In other words: is it possible, to place a static electric charge (producing only an electrostatic field) for example on the moon, with no EM radiation being detectable if one is next to it, but being detectable at a long distance by an object that is moving relative to it?
 A: If I understand correctly you are asking how observer dependent is electromagnetic radiation. 
The first thing is that non uniformly accelerated charges are described in a inertial frame by Larmor's formula and Abrahm-Lorentz force which take into account the radiated field and the recoil on the particle.
Now in special relativity and Newtonian mechanics acceleration is an observer independent concept. For example in special relativity acceleration is meant with respect the non dynamic flat spacetime (Minkowski spacetime). In Newtonian mechanics with respect the Newtonian space and time. This last framework is the context where the above description of an accelerating particle applies.  
So if those theories were how the world is described completely the radiation  only depends on the absolute acceleration of the charge which is  independent of the observers.
However, in the real world we know that at least GR and QFT must be consider for a more complete description. Does the picture change when this theories are take into account? 
If we add QFT and allow the background to be curved but still static.  The answer is yes and is given  by the Unruh effect. Observers detect thermal baths depending on their state of motion.

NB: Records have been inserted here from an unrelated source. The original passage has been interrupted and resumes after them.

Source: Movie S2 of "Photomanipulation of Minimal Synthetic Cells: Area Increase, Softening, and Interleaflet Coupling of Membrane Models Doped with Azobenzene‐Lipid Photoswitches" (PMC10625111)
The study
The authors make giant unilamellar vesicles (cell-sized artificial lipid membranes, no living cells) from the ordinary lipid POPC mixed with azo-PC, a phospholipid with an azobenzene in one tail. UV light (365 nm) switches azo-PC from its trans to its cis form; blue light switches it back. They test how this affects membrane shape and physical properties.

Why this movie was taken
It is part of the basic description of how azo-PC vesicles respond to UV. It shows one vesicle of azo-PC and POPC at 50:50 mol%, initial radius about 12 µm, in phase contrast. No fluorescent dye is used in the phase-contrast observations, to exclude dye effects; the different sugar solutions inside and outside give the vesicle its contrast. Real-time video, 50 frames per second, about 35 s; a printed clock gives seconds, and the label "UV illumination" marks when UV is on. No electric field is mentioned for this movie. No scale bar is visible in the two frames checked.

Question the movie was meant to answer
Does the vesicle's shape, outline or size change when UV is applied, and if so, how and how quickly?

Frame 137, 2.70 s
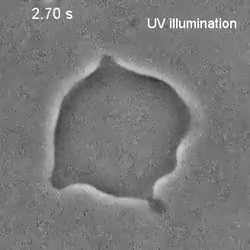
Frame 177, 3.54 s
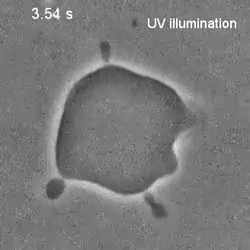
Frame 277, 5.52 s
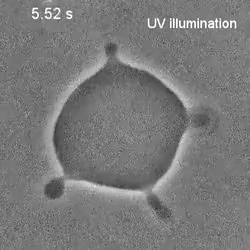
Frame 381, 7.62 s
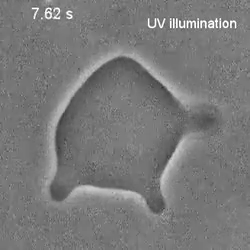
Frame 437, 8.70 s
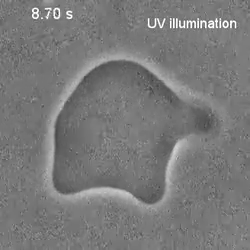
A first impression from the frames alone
Outward buds form and are completely taken back while UV stays on. Seen: buds appear from about 2.5-3 s, four are present by 5.52 s, and all are merged into the body by 10.08 s without any change in the UV label. Known: at fixed area and volume, a lasting curvature preference should keep narrow-necked buds stable. Inference: the stimulus is sustained but the response adapts, so some asymmetry between leaflets or some dynamic compression decays within seconds. Unequal conversion is not required to start budding: equal expansion of both leaflets around a fixed volume can already favour buds when lipid numbers in each leaflet are fixed, as with heated vesicles. The retraction is the harder part, because ordinary phospholipid flip-flop is usually much slower.

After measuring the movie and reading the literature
Vesicle buds retract under constant UV light
When UV light makes the light-sensitive membrane of an artificial vesicle expand, the vesicle pushes out small buds and then takes them all back within about ten seconds although the light stays labelled as on; the paper itself reports this, and I found no explanation of it there for vesicles without an electric field.

What cannot be tested comes first: nothing in these movies measures lipid exchange between leaflets, vesicle volume, true membrane area or lamp power. The retraction is seen; its cause is not.

An artificial vesicle half made of the light-switchable lipid azo-PC responds to UV in three steps. Its projected area grows 20% within about half a second of the first sampled labelled frame. The surplus membrane then ripples and pinches into four outward buds, visible together by 5.52 s. Finally all 4 of 4 buds widen and flow back. Solidity, a measure of how convex the outline is, falls from 0.991 to 0.674 at 4.56 s, is half-recovered at 8.52 s and passes 0.98 at 11.88 s, with the UV label present throughout. At 10.08 s the right-hand bud is still a broad lobe, slightly later than the first reader said.

It repeats in 3 of 3 opened movies of vesicles made with 50-100% azo-PC. Both S3 vesicles form mostly open lobes and recover by about 8 s. The main S1 vesicle retracts necked buds more slowly. S6 loses many small buds one by one under an electric field. One POPC vesicle, field on, makes none (my area measurement of it failed). One vesicle given azo-PC from outside still has tubes in the last sampled frame, but its UV episode is too short to be decisive.

The paper already reports this. The Figure 1D caption, about this vesicle, says that budding and bud re-adsorption occur over time; Figure S1 shows the S3 pair. In the text I read, only the field-driven case has a stated cause.

The most economical reading is that area is made faster than the whole vesicle can reshape, so surplus goes into buds and later coarsens. Evidence against that as a full account: necks hold for seconds, longer than a rough hydrodynamic time, so a temporary curvature bias is probably also present; and a fixed-volume oblate gives only 3-9% more area, below the paper's roughly 18%. Rim contrast falls from -37 to -21 and recovers only to -30, so water entry is not excluded. Fast leaflet adaptation, the first reader's idea, stays possible, but simulated barriers speak against plain flip-flop.

In the other azobenzene papers opened, recovery needed different light or the end of UV. Retraction under steady UV is a useful detail, and a published one; only the timings are added here.

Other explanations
1. Decaying leaflet imbalance through cis-lipid flip-flop or UV-induced defects (0.22). For: closed-neck buds persist seconds and, in S6, open one after another; tubes persist in S8, where azo-PC was added from outside. Against: simulated barriers 47-50 kJ/mol for all species and hour-scale flip-flop inferred by the authors. Defects untested. S8 is one vesicle, different preparation, already protruding before UV and partly refocused, and its UV episode (about 13 s sampled) is shorter than S1 needed to retract, so it is weak support.
2. Volume gain through pores (0.13). For: projected area +29%; rim contrast -37 before UV, -21 at 8-10 s, -30 at the end; halo 55 to 47; the oblate mismatch. Against: contrast partly recovers, and flattening or focus also lowers it. Undecided.
3. Incomplete or uneven conversion during UV (0.08). For: S1 is slower to bud and to retract (but larger, 100% azo-PC, other lamp). Against: response constant about 0.5 s at 10-25 mol%; not measured at 50%.
4. Electric field pulls buds in (the paper's account of S6). May act in S6; cannot explain S1-S3, for which no field is mentioned.
5. Lamp drift, focus or label artefact (0.04). Against: repeats in phase contrast and confocal. S1's later frames do look refocused or dimmer, and lamp power is unrecorded.
Remainder: other causes.

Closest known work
Nearest: PMC10625111 (source, opened): same vesicle, same phenomenon, named in the caption. Left as new here: only timings (solidity half-loss 2.88 s, minimum 4.56 s, half-recovery 8.52 s) for one vesicle, plus timings for two S3 vesicles.
PMC6096984 (passages opened): F-azo in giant vesicles, UV area increase and budding through spontaneous curvature; buds retract with light of a different wavelength.
PMC9536078 (passages opened): dazo-PC-doped vesicles, budding in 48% of 25 after prolonged UV; recovery with green light.
PMC9780837 (passages opened): azobenzene amphiphile, budding explained by area-difference elasticity; recovery seconds after UV is interrupted.
PMC9221121 (passages opened): photolipid DAGs, field used to prevent budding; no retraction passage found.
PMC10598287 (abstract only) and PMC11187966 (abstract only): asymmetry-driven budding; UV-created area stored in nanotubes.

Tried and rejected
Dark-threshold segmentation lost buds or opened the ring around 5-8 s; replaced by a marker watershed. Checks gave no usable result. The automatic area measurement of the POPC control failed (sd 8394) and is discarded, so that control rests on frames and the paper's flat trace; it is also imperfect because the field was on. S6 bud numbers and S1 were judged by eye. Contrast as a leakage test was inconclusive. Missing tests that these files cannot supply: UV pulses, lamp-power record, leaflet-exchange assay, side view for true area and volume.

If we add GR but remain with a classical description of Electromagnetism then there is not a definite answer. The problem arises because of several reasons. First we don't know how to solve Einstein's equation with point particle sources. The second is that in GR there is the assumption of the complete physical equivalence of the gravitational field and a corresponding acceleration of the reference system. If the answer to the uniform acceleration is yes, then static charges in a uniform gravitational field must radiate or the equivalence principle is wrong.
Moreover,as pointed in this answer the description of a uniformly accelerated charge particle is not settled even at the level of classical Electromagnetism in Minkowswki spacetime. The difficulty is in knowing how to correctly account for the influence of a charged particle on itself.